→ **AIM OF THE TASK**:
The lines below, from the one holding "Frame 59 of 149" through the one holding "Frame 93 of 149", are to be restated word for word, with all images left out.

→ **EXERCISE INPUT**:
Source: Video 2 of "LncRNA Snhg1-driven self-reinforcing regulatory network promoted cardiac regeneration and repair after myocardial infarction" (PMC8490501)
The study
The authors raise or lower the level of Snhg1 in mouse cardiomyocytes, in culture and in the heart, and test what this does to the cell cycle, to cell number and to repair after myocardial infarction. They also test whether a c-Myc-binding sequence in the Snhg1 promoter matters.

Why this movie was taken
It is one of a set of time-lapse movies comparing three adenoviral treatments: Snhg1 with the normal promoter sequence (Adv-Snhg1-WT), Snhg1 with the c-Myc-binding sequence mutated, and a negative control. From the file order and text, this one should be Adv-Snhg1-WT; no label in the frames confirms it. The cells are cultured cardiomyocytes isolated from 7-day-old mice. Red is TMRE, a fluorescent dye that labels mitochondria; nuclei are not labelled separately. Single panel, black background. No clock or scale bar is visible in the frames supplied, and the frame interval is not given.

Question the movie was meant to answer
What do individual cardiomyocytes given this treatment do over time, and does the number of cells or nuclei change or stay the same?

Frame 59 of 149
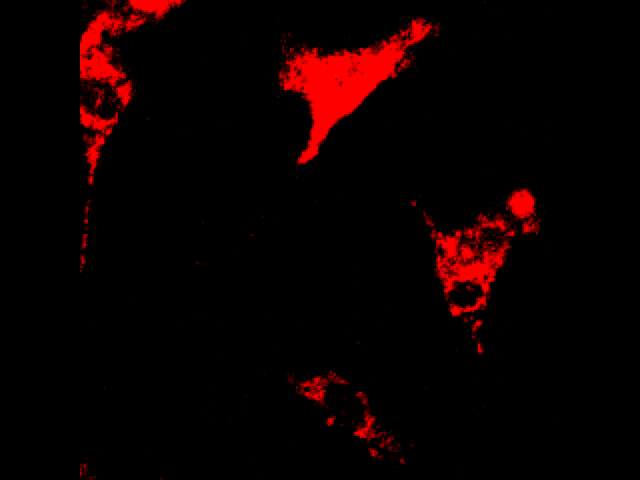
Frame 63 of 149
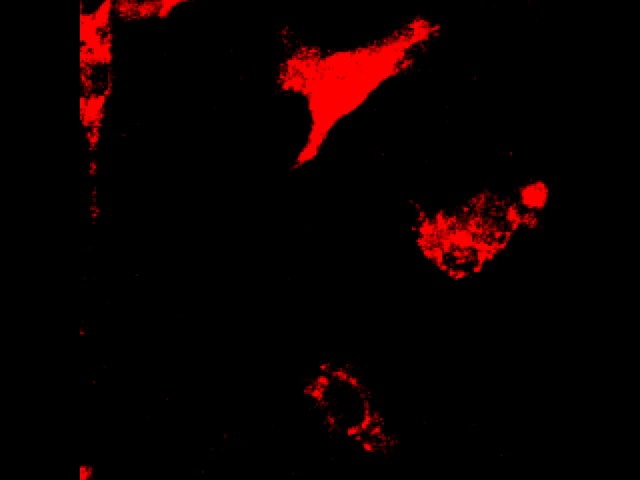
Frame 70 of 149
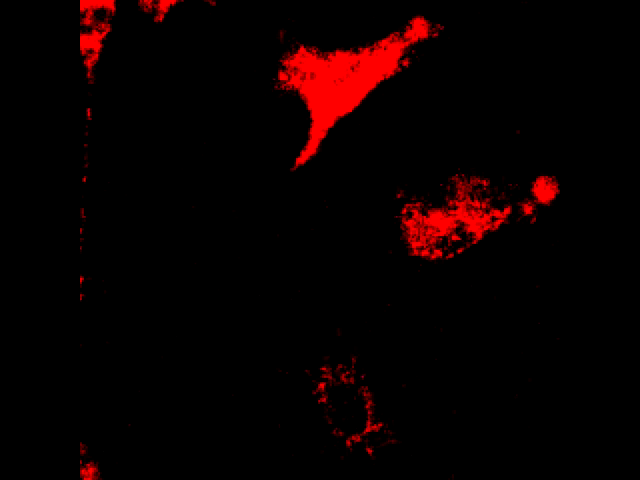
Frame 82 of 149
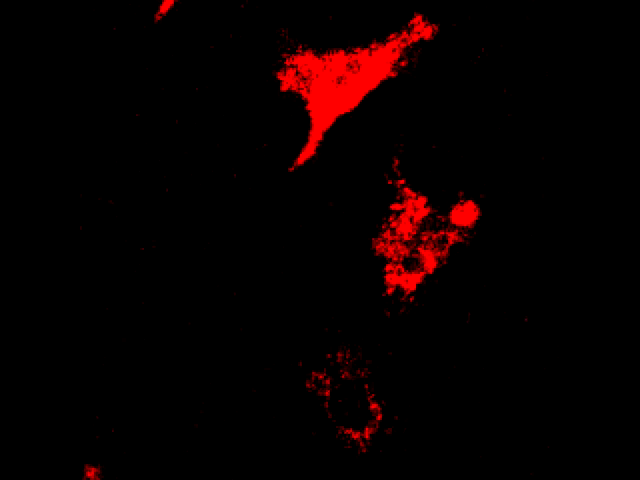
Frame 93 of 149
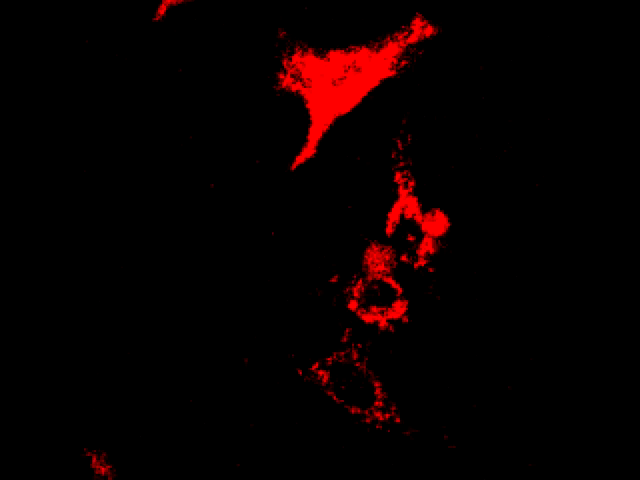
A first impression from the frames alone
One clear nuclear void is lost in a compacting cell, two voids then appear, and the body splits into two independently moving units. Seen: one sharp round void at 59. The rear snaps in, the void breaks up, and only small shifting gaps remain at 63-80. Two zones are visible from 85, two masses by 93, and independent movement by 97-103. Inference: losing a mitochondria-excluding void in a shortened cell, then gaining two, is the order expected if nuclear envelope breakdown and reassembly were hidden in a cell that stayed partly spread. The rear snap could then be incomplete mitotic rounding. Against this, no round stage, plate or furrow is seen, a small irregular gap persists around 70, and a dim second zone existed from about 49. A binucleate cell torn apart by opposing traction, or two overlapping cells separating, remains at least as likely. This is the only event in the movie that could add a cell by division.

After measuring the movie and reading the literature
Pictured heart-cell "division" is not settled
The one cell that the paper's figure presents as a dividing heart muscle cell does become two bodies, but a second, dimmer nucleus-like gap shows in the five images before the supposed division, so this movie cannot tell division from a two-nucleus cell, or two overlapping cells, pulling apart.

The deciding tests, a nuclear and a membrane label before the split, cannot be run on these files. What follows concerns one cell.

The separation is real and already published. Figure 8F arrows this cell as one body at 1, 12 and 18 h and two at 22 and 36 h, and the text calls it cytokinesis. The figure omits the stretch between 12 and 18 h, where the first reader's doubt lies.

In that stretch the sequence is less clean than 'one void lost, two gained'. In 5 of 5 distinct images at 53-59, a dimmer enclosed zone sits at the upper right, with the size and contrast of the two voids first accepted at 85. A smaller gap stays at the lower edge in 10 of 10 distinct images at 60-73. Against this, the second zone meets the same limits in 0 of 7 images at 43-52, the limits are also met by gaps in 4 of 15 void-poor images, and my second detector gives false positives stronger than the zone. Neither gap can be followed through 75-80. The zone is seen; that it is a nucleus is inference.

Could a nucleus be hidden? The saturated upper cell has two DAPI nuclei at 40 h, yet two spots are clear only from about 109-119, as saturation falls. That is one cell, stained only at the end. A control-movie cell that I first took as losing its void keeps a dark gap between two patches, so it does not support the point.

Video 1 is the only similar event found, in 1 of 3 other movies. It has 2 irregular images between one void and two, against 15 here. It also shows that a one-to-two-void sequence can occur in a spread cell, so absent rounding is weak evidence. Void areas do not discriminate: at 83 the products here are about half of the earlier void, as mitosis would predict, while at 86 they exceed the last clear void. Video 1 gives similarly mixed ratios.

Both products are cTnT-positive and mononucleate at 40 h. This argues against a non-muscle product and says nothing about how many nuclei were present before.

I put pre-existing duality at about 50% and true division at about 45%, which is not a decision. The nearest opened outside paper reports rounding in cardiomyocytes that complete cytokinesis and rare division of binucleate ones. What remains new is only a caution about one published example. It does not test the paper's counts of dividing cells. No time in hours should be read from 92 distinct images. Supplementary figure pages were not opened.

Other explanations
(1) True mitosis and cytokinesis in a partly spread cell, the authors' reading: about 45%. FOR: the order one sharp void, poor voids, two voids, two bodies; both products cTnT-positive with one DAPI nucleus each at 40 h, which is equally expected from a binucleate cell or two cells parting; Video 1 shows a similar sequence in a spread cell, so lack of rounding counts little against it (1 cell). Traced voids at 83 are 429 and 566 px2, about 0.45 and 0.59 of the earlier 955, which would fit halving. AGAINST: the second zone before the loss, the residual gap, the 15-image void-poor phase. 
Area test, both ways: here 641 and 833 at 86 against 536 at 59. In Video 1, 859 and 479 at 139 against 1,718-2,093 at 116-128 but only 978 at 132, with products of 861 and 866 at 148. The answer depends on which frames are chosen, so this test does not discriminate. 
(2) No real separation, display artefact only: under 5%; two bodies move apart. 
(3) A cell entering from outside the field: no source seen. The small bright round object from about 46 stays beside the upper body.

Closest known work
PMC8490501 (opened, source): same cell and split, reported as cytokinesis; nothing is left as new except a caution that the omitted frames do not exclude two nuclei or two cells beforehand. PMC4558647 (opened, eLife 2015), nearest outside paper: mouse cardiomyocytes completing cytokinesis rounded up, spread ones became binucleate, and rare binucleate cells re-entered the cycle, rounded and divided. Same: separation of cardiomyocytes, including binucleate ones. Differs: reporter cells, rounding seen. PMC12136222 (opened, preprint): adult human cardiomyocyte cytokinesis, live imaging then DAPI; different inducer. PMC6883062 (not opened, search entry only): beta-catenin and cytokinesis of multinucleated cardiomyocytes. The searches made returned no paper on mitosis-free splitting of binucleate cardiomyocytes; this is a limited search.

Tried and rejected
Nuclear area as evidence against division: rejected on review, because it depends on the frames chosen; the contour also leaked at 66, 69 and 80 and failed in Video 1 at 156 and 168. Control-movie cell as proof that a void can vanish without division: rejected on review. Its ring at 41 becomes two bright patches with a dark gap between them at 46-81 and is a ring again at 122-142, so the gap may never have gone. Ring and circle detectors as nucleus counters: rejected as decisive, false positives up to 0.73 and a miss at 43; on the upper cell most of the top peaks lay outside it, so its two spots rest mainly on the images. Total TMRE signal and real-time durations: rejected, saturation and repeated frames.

...

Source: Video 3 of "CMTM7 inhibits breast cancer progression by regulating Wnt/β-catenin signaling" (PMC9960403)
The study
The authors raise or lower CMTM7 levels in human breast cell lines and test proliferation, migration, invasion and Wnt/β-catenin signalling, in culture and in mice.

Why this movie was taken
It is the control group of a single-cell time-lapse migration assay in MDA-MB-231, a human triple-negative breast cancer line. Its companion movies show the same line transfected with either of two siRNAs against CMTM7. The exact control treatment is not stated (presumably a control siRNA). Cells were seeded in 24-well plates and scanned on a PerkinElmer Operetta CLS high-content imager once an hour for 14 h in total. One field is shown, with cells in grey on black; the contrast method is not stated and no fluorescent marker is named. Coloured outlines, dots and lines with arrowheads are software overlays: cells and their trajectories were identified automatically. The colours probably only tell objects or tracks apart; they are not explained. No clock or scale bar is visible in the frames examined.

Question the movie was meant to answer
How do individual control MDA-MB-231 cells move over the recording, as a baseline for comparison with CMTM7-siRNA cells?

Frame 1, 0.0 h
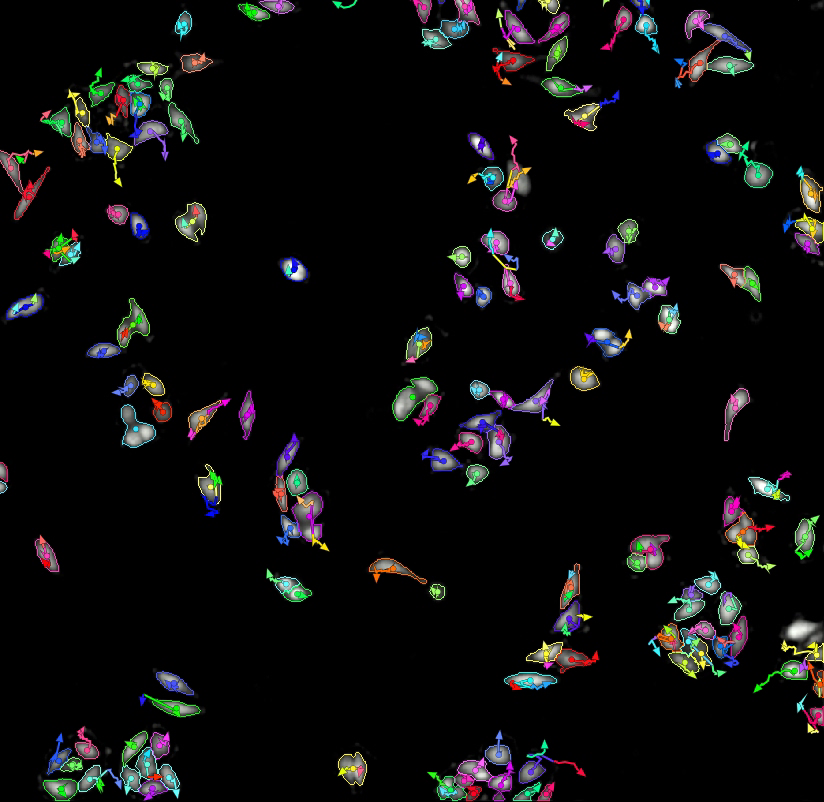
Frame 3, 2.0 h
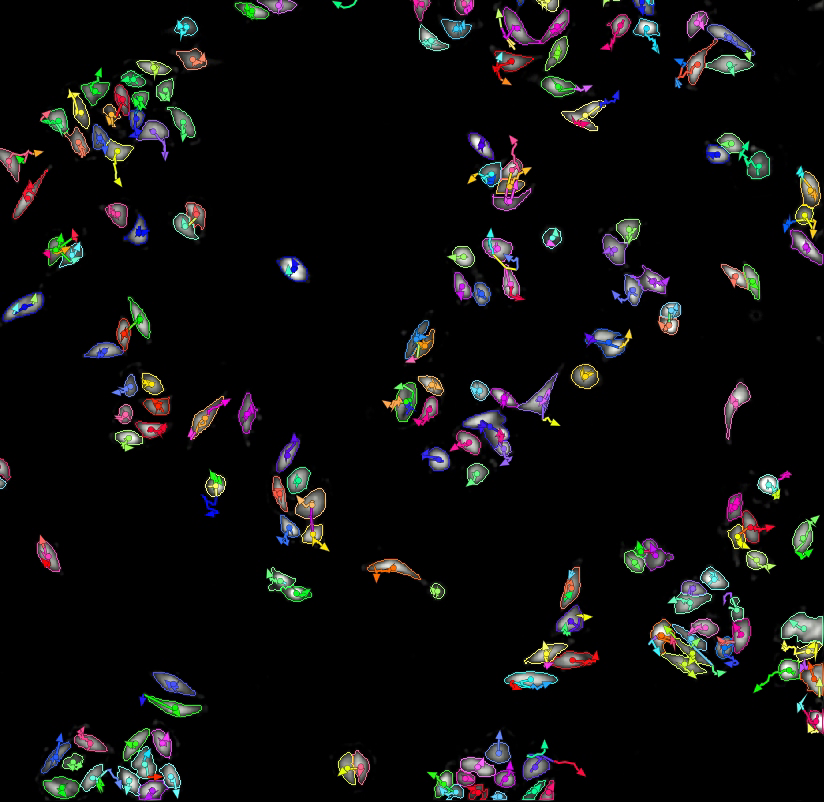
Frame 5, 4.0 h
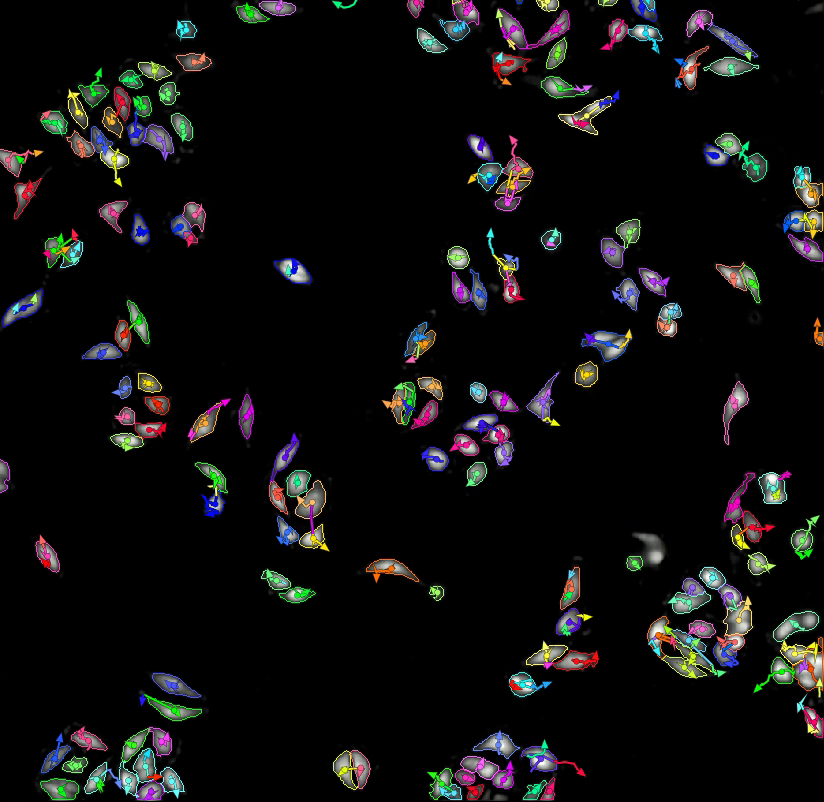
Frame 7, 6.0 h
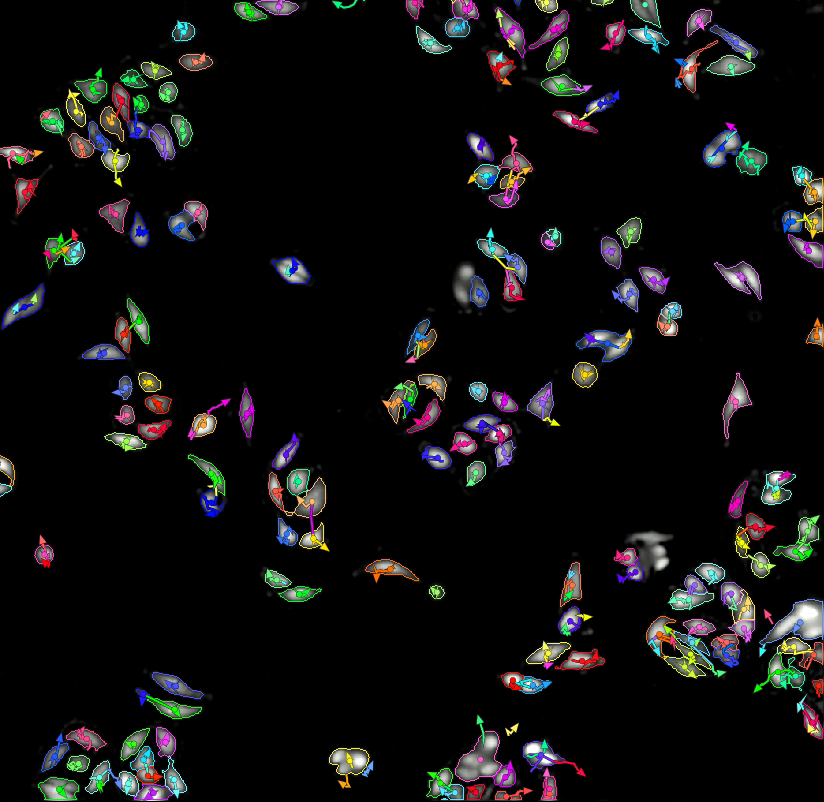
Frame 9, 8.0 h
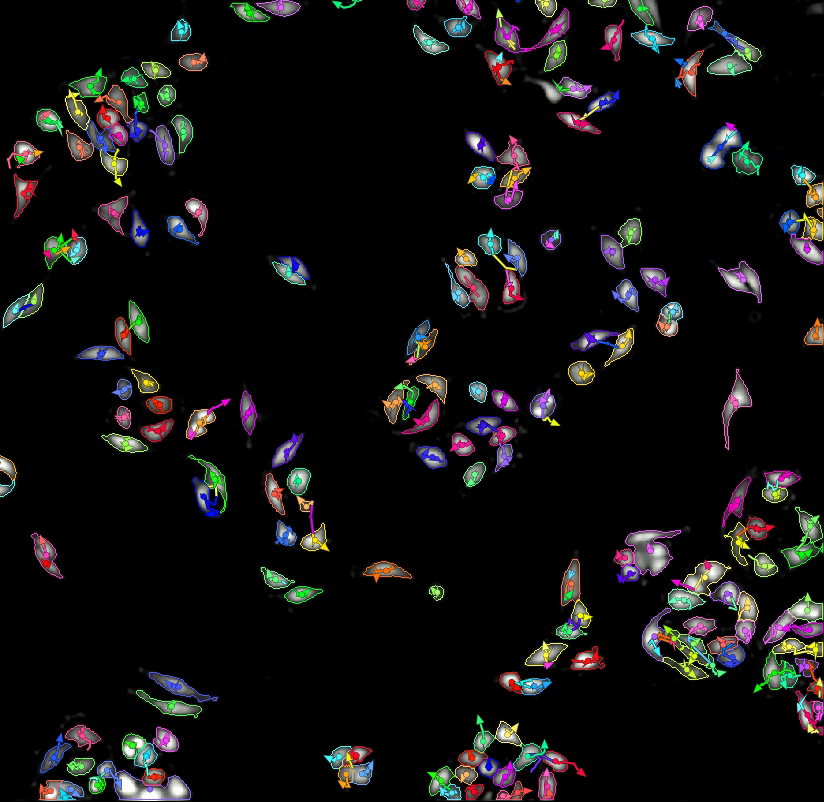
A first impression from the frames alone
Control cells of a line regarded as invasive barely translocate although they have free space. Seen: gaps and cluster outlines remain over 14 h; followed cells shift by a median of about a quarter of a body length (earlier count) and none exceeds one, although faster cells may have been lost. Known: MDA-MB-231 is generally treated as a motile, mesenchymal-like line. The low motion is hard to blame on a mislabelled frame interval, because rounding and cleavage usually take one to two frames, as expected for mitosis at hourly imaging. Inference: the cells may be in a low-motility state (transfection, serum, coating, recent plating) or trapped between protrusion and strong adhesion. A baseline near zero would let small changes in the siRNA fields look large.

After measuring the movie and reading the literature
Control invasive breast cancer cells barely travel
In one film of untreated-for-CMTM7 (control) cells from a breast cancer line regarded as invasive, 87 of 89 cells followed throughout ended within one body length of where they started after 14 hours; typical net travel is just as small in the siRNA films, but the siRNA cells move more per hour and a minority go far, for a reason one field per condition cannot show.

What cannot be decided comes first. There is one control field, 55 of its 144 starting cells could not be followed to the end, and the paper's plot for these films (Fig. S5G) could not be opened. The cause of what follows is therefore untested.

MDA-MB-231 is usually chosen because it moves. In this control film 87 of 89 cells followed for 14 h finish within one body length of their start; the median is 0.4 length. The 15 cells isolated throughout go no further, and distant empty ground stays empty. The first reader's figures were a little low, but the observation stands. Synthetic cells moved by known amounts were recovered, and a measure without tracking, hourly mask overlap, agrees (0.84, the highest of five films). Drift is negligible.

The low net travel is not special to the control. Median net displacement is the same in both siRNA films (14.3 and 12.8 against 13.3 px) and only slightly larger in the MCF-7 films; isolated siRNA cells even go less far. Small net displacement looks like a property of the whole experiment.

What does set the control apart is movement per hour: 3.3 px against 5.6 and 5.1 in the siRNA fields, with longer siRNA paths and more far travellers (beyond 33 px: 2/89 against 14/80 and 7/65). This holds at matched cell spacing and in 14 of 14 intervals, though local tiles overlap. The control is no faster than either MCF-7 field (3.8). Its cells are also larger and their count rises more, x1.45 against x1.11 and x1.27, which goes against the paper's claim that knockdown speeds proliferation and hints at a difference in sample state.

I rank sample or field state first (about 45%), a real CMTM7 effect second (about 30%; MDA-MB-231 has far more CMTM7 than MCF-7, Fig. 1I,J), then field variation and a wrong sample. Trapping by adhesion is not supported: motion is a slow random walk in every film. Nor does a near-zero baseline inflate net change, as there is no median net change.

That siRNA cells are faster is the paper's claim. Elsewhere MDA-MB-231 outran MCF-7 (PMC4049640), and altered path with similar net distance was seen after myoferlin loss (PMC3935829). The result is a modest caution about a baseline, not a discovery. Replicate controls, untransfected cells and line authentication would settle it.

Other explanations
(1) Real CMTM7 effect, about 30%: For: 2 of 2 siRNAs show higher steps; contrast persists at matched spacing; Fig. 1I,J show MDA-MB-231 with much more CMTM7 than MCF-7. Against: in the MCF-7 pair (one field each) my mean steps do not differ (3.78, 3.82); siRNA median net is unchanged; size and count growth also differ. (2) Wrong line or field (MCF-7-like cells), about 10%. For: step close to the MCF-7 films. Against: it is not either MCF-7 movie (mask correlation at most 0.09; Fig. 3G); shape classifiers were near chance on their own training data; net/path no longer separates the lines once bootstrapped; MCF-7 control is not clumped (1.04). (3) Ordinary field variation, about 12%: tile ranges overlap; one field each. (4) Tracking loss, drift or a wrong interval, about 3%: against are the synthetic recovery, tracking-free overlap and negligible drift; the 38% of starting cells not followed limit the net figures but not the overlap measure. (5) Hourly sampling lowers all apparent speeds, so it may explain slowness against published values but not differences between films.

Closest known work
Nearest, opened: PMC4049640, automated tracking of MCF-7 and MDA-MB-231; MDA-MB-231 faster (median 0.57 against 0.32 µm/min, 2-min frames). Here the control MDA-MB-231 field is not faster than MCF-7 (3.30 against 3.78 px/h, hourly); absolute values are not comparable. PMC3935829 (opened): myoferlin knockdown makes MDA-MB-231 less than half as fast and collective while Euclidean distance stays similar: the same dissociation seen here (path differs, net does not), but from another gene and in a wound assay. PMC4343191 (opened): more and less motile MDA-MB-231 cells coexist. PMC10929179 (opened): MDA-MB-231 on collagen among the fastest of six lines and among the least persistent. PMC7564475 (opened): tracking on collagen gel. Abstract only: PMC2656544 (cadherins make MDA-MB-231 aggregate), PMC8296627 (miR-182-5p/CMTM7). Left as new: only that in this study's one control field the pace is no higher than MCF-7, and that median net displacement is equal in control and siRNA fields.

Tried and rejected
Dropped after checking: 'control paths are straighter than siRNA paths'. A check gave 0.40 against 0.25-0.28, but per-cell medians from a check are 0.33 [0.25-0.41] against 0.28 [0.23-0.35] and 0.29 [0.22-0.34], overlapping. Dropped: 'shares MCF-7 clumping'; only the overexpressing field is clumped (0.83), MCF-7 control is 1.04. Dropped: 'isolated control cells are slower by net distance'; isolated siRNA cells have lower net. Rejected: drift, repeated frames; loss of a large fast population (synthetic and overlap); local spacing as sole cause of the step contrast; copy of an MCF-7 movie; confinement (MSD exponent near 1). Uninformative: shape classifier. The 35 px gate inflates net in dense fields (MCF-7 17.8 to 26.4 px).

→ **TASK OUTPUT**:
Frame 59 of 149
Frame 63 of 149
Frame 70 of 149
Frame 82 of 149
Frame 93 of 149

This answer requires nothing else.